*Your task*:
Your answer must be the exact lines of the listing below that run from the line with "Frame 36 of 37" to the line with "Frame 42 of 157", ends included, and no pictures.

*Excerpted data*:
☆ ☆ ☆ ☆

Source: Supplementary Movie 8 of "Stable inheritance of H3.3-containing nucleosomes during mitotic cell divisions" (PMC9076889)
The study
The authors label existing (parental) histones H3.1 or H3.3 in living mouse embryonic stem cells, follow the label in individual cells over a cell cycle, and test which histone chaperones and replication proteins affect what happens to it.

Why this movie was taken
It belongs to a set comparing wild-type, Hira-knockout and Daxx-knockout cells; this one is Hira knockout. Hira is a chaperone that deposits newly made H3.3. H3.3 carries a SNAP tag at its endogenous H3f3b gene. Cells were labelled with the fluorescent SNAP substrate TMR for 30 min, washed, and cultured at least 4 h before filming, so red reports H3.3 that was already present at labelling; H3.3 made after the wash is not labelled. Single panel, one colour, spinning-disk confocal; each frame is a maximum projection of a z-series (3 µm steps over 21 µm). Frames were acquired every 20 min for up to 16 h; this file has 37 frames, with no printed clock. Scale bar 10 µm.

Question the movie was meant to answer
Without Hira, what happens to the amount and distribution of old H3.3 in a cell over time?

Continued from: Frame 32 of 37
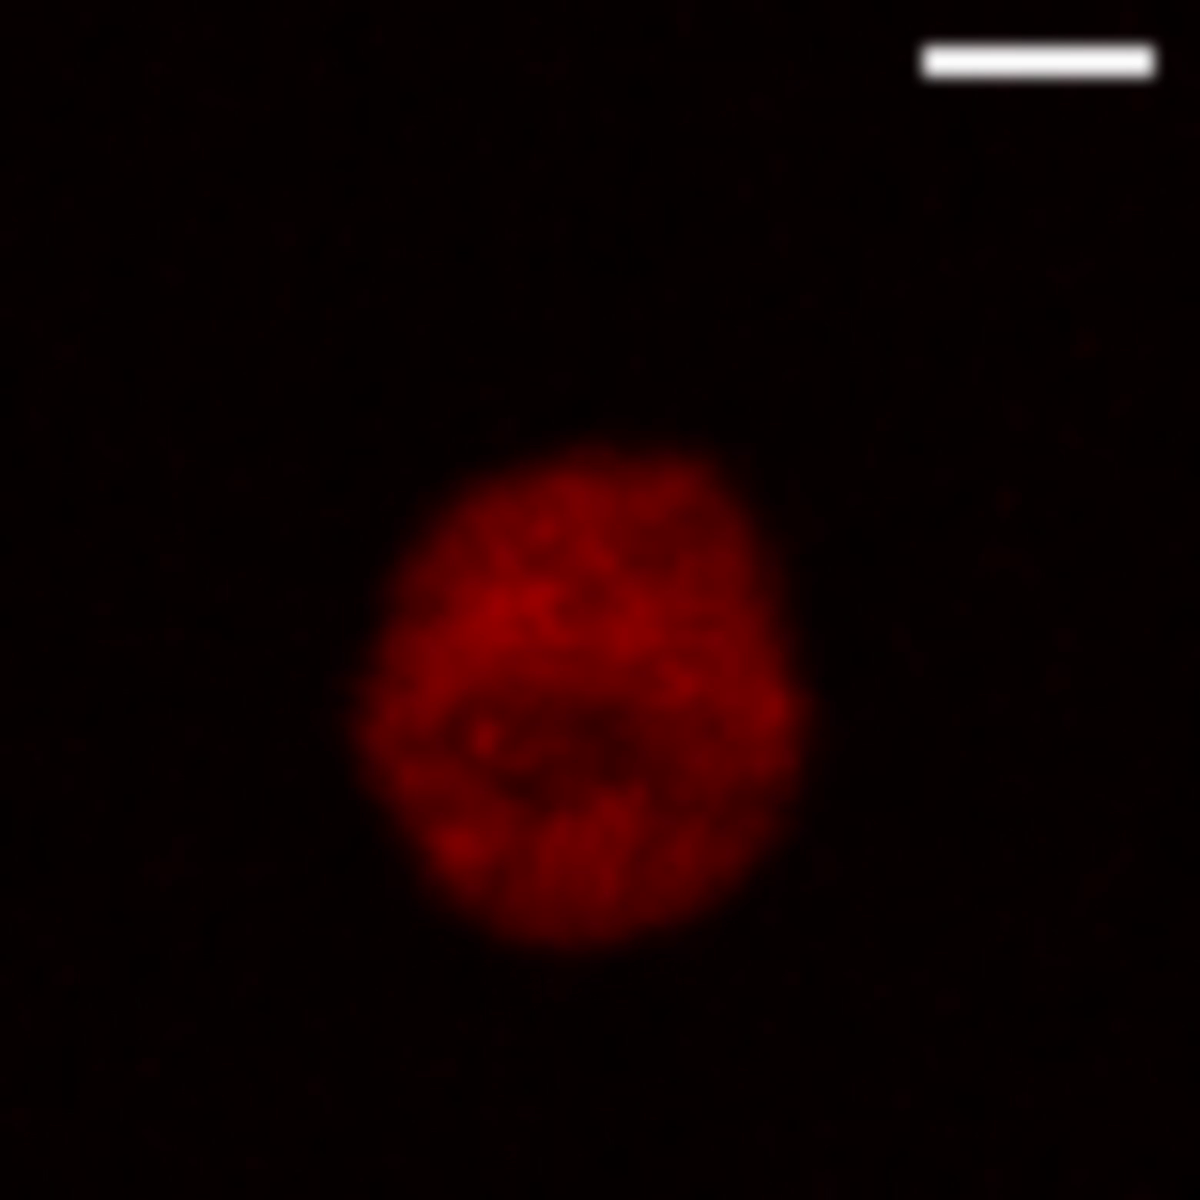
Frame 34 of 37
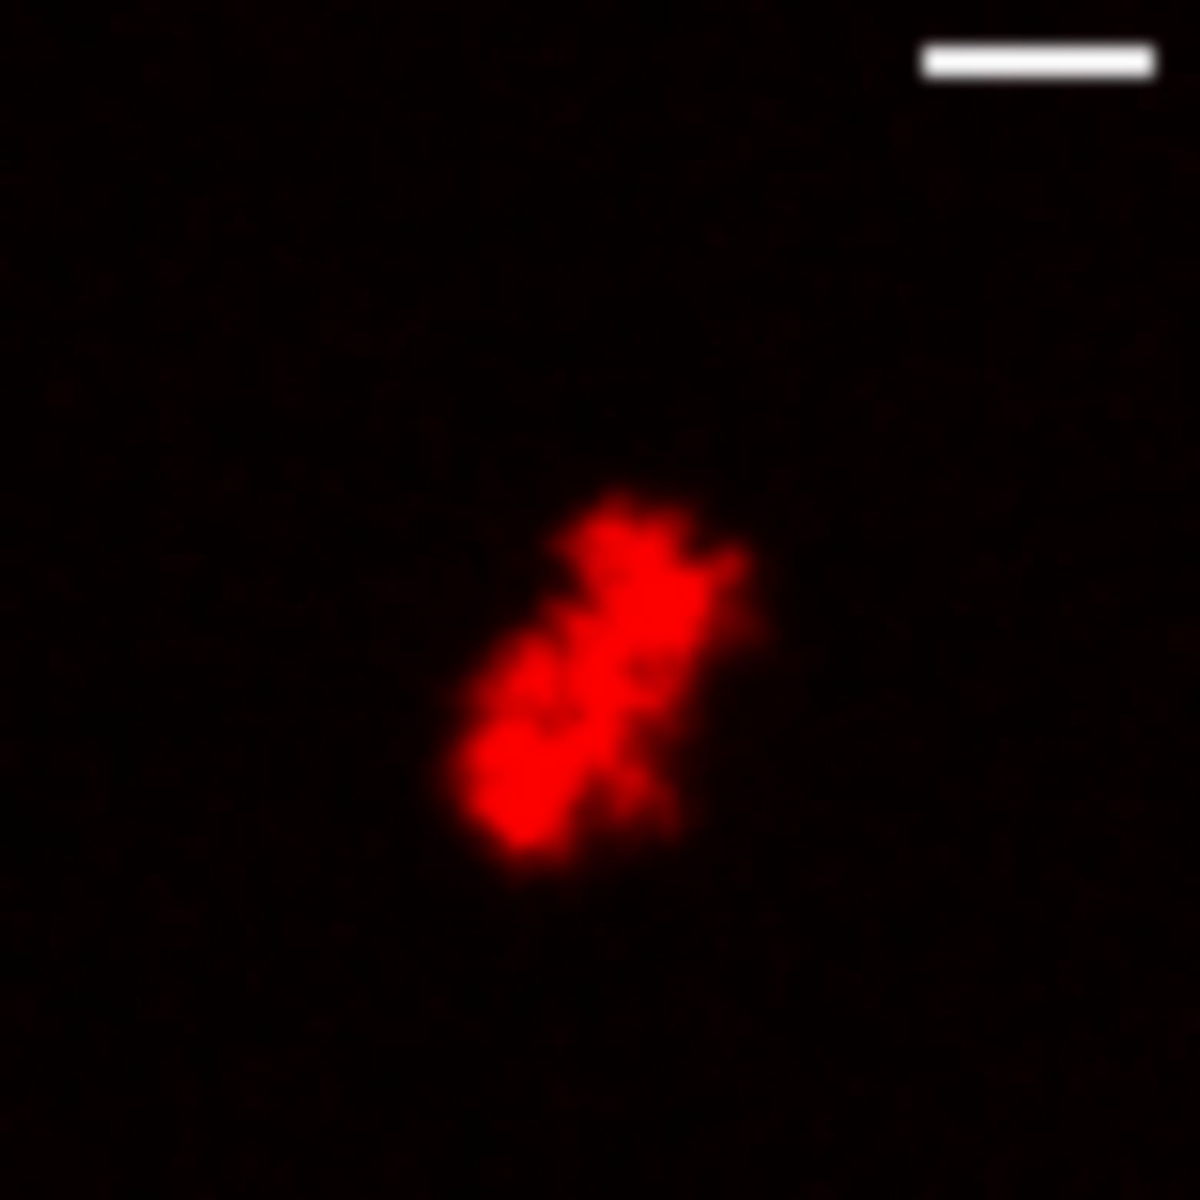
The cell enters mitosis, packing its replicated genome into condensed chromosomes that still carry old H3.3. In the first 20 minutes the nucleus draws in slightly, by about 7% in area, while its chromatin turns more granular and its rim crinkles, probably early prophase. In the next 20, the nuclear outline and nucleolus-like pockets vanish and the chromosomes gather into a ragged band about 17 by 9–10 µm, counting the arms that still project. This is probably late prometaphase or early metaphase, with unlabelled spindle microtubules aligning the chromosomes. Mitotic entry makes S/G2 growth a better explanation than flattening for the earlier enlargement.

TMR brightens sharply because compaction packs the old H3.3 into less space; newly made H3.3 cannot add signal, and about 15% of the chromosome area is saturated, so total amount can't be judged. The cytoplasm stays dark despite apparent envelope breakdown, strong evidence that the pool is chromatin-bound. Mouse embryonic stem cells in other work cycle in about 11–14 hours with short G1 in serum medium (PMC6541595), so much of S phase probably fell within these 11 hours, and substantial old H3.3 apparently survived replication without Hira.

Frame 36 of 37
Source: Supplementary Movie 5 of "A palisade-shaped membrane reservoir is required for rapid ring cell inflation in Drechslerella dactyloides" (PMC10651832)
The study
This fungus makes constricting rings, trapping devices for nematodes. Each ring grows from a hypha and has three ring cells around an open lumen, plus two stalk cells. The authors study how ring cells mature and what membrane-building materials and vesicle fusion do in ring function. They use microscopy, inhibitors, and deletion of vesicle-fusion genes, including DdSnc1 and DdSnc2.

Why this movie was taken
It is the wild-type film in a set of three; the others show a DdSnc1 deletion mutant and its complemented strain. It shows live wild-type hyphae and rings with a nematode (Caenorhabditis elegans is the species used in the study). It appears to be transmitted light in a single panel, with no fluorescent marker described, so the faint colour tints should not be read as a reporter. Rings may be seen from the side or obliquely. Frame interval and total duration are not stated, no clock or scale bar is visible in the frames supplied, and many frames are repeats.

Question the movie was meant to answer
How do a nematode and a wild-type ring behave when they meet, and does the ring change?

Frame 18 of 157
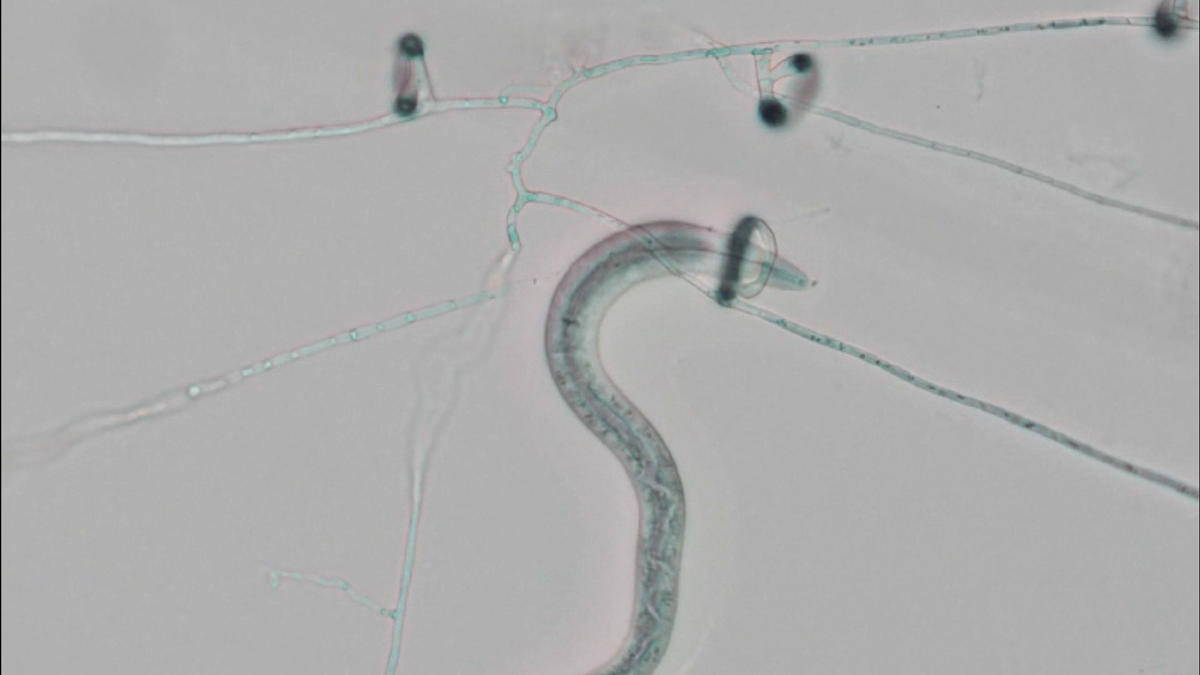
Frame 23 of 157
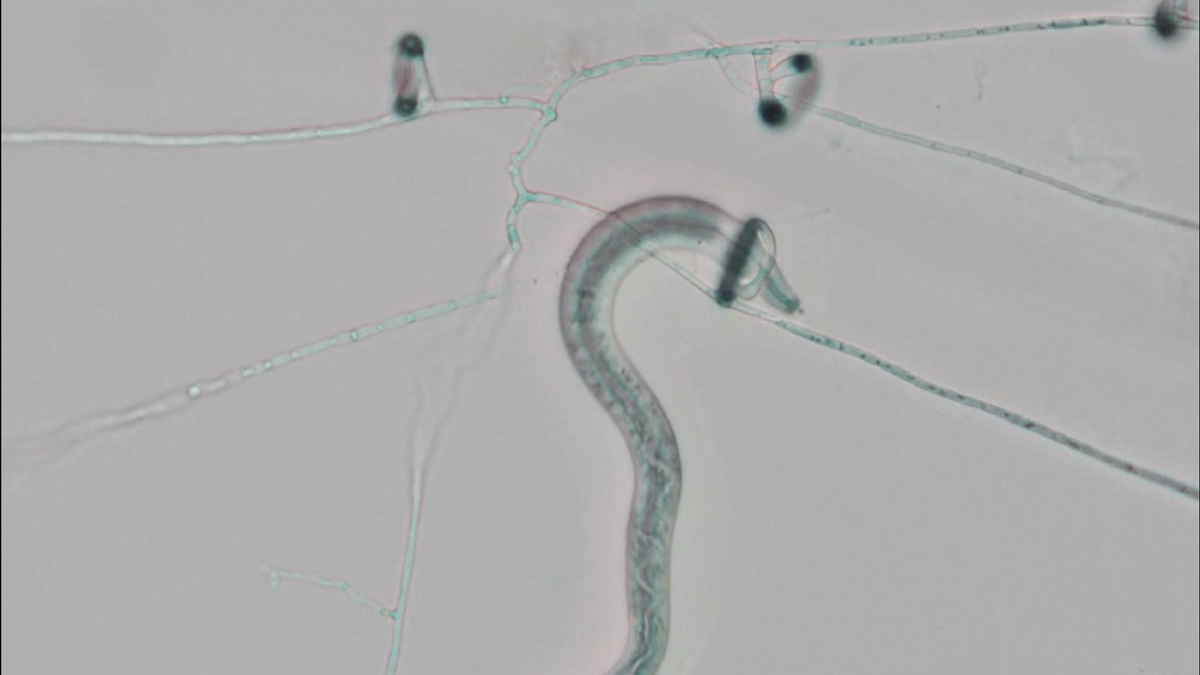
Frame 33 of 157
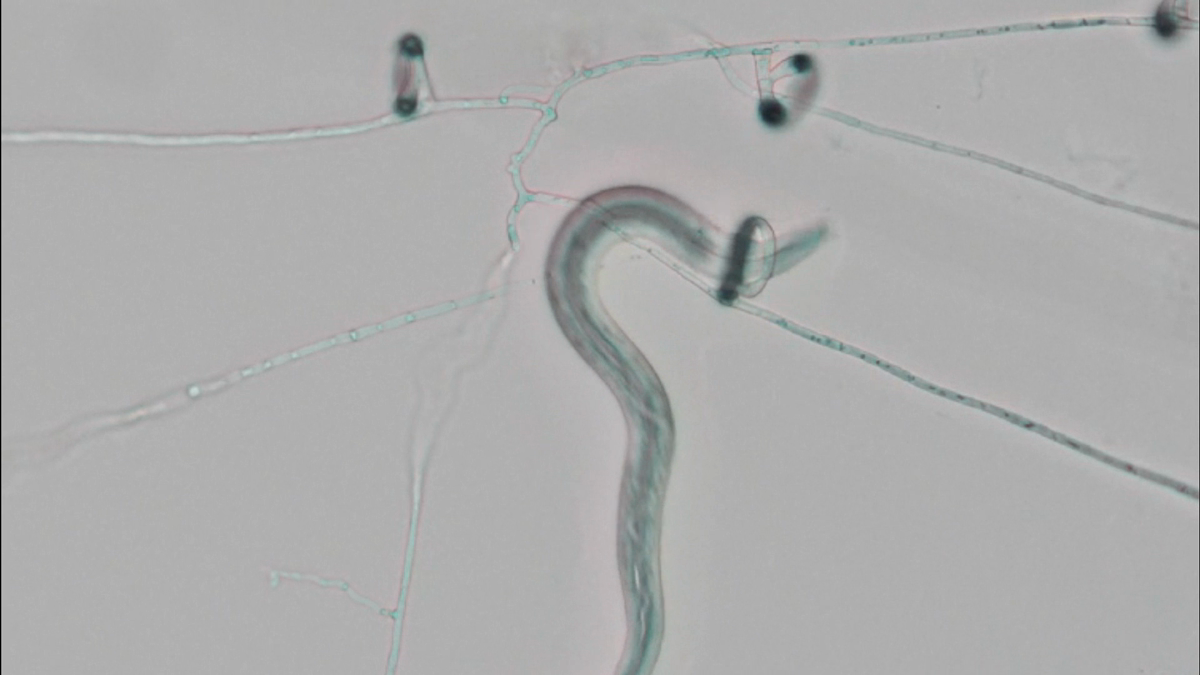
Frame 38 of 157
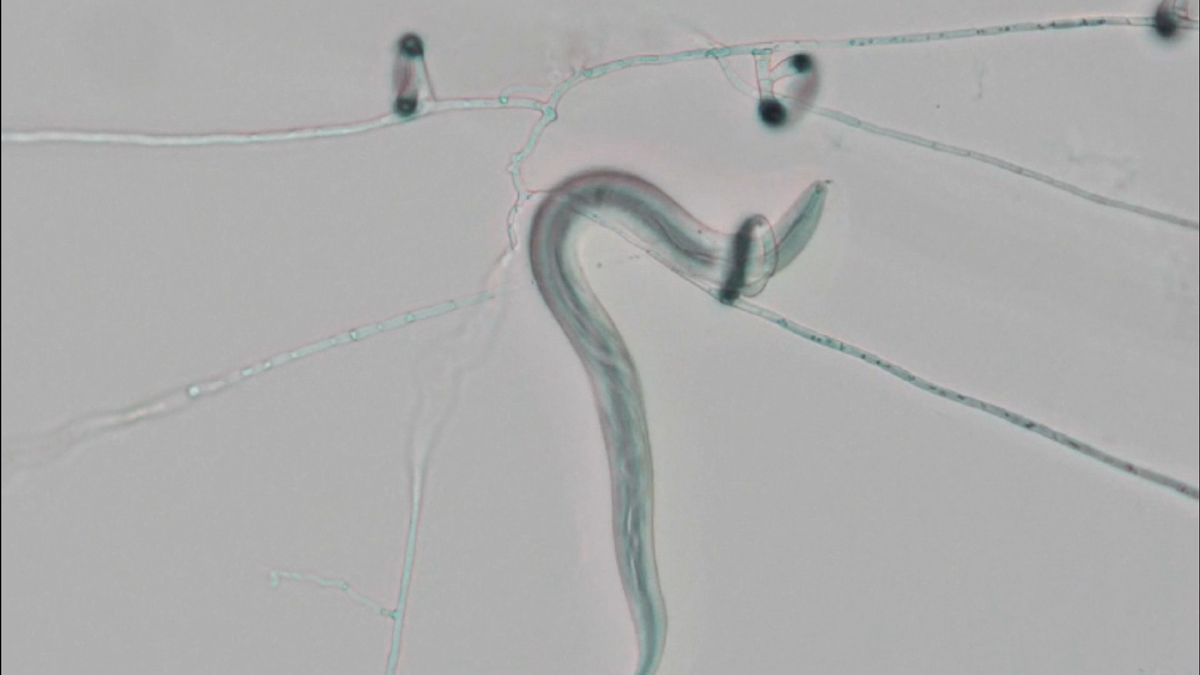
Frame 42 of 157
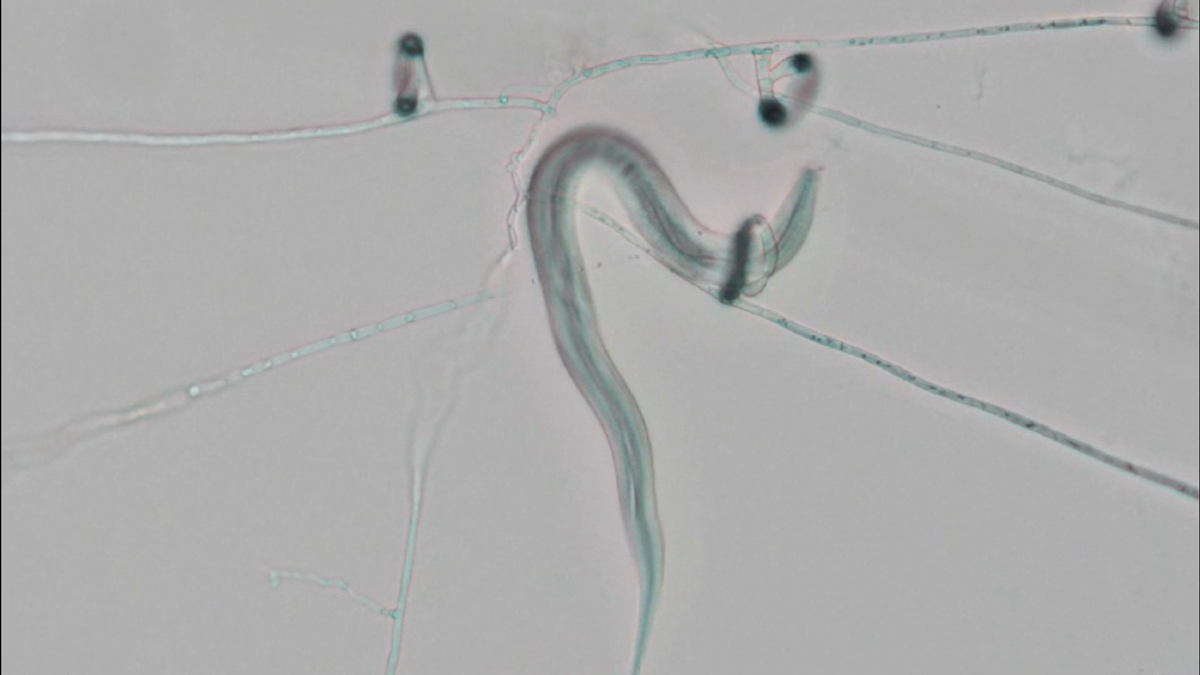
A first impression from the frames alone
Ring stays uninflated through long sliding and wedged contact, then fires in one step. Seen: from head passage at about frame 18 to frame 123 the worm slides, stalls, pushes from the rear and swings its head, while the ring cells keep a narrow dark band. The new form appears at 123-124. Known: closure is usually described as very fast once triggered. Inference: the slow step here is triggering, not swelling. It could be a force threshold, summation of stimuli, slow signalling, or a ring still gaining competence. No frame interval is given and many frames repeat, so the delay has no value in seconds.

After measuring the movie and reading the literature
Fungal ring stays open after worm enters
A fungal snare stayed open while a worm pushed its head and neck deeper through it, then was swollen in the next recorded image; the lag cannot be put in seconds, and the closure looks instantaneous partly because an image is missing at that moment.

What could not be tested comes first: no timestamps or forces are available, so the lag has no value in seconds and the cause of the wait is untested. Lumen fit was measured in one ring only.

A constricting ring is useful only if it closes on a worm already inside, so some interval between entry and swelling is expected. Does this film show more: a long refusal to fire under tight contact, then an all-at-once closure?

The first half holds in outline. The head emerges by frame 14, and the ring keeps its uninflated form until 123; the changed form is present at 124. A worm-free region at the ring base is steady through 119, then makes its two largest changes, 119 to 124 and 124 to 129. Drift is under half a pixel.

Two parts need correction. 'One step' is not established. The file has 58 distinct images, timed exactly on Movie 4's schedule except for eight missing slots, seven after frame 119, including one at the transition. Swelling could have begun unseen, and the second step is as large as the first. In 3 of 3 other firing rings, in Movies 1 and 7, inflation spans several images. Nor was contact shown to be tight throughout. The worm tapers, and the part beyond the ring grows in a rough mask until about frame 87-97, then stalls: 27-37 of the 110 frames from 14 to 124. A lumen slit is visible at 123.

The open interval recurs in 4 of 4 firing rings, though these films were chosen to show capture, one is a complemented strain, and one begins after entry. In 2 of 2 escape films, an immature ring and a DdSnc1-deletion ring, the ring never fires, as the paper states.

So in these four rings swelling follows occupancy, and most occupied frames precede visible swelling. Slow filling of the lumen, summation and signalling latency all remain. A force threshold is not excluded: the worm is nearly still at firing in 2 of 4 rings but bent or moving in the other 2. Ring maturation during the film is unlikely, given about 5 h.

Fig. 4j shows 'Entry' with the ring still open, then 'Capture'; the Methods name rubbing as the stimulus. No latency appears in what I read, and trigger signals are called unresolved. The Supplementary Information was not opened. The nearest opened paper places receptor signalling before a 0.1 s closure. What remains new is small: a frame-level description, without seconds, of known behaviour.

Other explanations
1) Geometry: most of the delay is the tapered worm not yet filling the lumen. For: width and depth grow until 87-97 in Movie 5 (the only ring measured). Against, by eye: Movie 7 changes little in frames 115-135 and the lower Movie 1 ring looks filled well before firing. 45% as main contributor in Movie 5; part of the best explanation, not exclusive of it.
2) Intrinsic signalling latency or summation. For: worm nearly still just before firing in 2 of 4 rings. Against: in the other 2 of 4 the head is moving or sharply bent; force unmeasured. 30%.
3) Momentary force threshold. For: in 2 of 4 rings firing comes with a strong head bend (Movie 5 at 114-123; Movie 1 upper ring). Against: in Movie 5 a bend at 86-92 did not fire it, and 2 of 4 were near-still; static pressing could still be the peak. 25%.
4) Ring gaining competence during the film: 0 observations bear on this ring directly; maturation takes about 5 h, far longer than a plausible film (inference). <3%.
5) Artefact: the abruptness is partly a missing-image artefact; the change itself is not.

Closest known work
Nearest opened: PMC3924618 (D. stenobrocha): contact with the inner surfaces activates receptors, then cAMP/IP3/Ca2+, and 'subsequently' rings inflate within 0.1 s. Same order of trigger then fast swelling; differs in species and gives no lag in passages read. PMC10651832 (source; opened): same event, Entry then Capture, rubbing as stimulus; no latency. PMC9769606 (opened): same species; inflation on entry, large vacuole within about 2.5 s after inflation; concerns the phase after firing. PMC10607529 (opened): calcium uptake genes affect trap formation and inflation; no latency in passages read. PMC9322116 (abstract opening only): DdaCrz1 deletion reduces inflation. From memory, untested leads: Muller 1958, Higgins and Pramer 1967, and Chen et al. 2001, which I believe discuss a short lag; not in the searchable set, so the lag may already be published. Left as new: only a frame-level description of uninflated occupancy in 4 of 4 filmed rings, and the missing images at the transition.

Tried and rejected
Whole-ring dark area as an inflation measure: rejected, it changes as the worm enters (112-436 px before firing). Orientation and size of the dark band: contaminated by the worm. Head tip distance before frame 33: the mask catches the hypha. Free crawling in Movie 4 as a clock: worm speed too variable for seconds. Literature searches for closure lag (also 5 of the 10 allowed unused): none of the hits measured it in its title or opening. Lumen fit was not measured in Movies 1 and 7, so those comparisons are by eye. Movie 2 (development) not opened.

☆ ☆ ☆ ☆

*Written solution*:
Frame 36 of 37
Source: Supplementary Movie 5 of "A palisade-shaped membrane reservoir is required for rapid ring cell inflation in Drechslerella dactyloides" (PMC10651832)
The study
This fungus makes constricting rings, trapping devices for nematodes. Each ring grows from a hypha and has three ring cells around an open lumen, plus two stalk cells. The authors study how ring cells mature and what membrane-building materials and vesicle fusion do in ring function. They use microscopy, inhibitors, and deletion of vesicle-fusion genes, including DdSnc1 and DdSnc2.

Why this movie was taken
It is the wild-type film in a set of three; the others show a DdSnc1 deletion mutant and its complemented strain. It shows live wild-type hyphae and rings with a nematode (Caenorhabditis elegans is the species used in the study). It appears to be transmitted light in a single panel, with no fluorescent marker described, so the faint colour tints should not be read as a reporter. Rings may be seen from the side or obliquely. Frame interval and total duration are not stated, no clock or scale bar is visible in the frames supplied, and many frames are repeats.

Question the movie was meant to answer
How do a nematode and a wild-type ring behave when they meet, and does the ring change?

Frame 18 of 157
Frame 23 of 157
Frame 33 of 157
Frame 38 of 157
Frame 42 of 157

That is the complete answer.